是Max Consecutive Ones进阶题目.

用快慢指针. 每当nums[runner]是0时, zero count 加一.

When zero count 大于可以flip最大数目时, move walker, 每当nums[walker]等于0, zero count 减一直到zero count 等于k.

同时维护最大值res = Math.max(res, runner-walker).

Time Complexity: O(nums.length). Space: O(1).

AC Java:

class Solution {
    public int findMaxConsecutiveOnes(int[] nums) {
        if(nums == null || nums.length == 0){
            return 0;
        }
        
        int res = 0;
        int count = 0;
        int walker = 0;
        int runner = 0;
        while(runner < nums.length){
            if(nums[runner++] != 1){
                count++;
            }
            
            while(count > 1){
                if(nums[walker++] != 1){
                    count--;
                }
            }
            
            res = Math.max(res, runner-walker);
        }
        
        return res;
    }
}

Follow up说input是infinite stream, 不能把整个array放在memory中.

When calculating res, can't move walker, since stream may be out of memory already.

可以只用queue来记录等于0的index即可. 当queue.size() > k表示0的数目超过了可以flip的最大值，所以要dequeue.

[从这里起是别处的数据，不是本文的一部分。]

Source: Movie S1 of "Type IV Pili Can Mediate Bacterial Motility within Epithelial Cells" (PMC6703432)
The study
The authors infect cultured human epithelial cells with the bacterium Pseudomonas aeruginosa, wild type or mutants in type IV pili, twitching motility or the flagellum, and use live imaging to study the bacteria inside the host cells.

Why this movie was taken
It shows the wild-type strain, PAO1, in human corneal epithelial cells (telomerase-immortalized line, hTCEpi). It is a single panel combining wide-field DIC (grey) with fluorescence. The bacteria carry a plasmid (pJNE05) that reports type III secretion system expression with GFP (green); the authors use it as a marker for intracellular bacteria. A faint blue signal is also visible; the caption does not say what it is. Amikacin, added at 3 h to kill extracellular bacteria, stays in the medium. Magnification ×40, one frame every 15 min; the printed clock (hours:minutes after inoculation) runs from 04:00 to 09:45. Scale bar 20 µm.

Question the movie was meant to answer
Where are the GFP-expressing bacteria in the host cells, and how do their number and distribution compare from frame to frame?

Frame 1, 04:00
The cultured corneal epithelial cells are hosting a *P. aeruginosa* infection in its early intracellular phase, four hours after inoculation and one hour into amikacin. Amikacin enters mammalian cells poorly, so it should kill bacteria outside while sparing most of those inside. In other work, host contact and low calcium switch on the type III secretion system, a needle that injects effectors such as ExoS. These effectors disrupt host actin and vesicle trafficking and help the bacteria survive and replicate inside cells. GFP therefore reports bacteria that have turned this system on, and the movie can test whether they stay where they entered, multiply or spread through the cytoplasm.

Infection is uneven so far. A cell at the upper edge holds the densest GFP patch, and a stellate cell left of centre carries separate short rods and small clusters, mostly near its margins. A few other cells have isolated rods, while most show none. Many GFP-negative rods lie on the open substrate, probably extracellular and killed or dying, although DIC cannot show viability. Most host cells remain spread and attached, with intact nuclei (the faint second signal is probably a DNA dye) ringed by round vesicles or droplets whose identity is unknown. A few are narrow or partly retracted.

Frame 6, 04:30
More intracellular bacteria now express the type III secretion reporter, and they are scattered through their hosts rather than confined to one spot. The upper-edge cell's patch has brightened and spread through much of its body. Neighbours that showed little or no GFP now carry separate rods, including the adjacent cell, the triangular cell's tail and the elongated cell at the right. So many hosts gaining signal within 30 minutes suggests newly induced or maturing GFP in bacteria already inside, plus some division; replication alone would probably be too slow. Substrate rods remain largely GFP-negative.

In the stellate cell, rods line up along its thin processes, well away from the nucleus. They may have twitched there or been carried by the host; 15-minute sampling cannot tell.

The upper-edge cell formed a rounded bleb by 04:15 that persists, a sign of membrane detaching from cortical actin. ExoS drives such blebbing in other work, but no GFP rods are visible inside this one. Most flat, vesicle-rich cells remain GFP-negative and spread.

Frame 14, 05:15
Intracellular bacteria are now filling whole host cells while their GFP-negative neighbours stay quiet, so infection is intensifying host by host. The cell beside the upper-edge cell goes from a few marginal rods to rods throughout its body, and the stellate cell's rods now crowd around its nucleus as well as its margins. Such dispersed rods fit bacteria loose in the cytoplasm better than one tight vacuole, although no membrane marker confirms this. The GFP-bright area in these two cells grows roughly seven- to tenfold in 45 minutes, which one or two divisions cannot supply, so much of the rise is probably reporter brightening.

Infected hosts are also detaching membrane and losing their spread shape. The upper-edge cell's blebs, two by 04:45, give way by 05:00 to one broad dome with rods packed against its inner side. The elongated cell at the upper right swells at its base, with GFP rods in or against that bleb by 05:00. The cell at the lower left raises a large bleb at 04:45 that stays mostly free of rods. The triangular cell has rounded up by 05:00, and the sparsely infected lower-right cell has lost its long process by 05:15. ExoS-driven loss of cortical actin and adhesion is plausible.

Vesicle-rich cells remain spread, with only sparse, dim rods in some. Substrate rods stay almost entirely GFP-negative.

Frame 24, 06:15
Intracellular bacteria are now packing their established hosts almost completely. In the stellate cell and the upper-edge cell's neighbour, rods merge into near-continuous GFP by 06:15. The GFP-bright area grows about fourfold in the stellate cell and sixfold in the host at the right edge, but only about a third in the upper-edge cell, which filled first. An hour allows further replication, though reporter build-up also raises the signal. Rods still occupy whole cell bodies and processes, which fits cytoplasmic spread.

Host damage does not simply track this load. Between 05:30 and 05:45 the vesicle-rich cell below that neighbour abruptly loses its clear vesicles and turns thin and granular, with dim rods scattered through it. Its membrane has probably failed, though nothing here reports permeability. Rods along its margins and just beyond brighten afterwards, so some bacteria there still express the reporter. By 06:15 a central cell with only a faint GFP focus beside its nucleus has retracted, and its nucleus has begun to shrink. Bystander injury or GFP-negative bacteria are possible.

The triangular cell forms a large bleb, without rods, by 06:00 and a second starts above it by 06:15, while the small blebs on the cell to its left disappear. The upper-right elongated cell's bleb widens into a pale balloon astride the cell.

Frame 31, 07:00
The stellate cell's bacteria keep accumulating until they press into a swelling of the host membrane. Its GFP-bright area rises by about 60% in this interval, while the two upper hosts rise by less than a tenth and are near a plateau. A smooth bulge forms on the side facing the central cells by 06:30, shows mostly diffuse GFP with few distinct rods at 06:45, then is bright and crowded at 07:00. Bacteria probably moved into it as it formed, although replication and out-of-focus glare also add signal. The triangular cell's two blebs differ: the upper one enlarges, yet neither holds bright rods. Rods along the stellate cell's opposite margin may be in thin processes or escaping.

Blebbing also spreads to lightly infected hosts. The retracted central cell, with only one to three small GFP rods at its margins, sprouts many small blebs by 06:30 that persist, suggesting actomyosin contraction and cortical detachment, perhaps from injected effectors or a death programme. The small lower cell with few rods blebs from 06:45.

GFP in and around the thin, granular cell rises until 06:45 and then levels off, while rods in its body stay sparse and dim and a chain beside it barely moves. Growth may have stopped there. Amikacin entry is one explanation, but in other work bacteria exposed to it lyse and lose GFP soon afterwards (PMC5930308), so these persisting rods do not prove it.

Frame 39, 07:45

Time Complexity: O(n). Space: O(k).

AC Java:

class Solution {
    public int findMaxConsecutiveOnes(int[] nums) {
        if(nums == null || nums.length == 0){
            return 0;
        }
        
        int res = 0;
        int walker = 0;
        int runner = 0;
        LinkedList<Integer> que = new LinkedList<>();
        while(runner < nums.length){
            if(nums[runner++] != 1){
                que.add(runner);
            }
            
            while(que.size() > 1){
                walker = que.poll();
            }
            
            res = Math.max(res, runner-walker);
        }
        
        return res;
    }
}

类似Longest Substring with At Most Two Distinct Characters, Max Consecutive Ones III.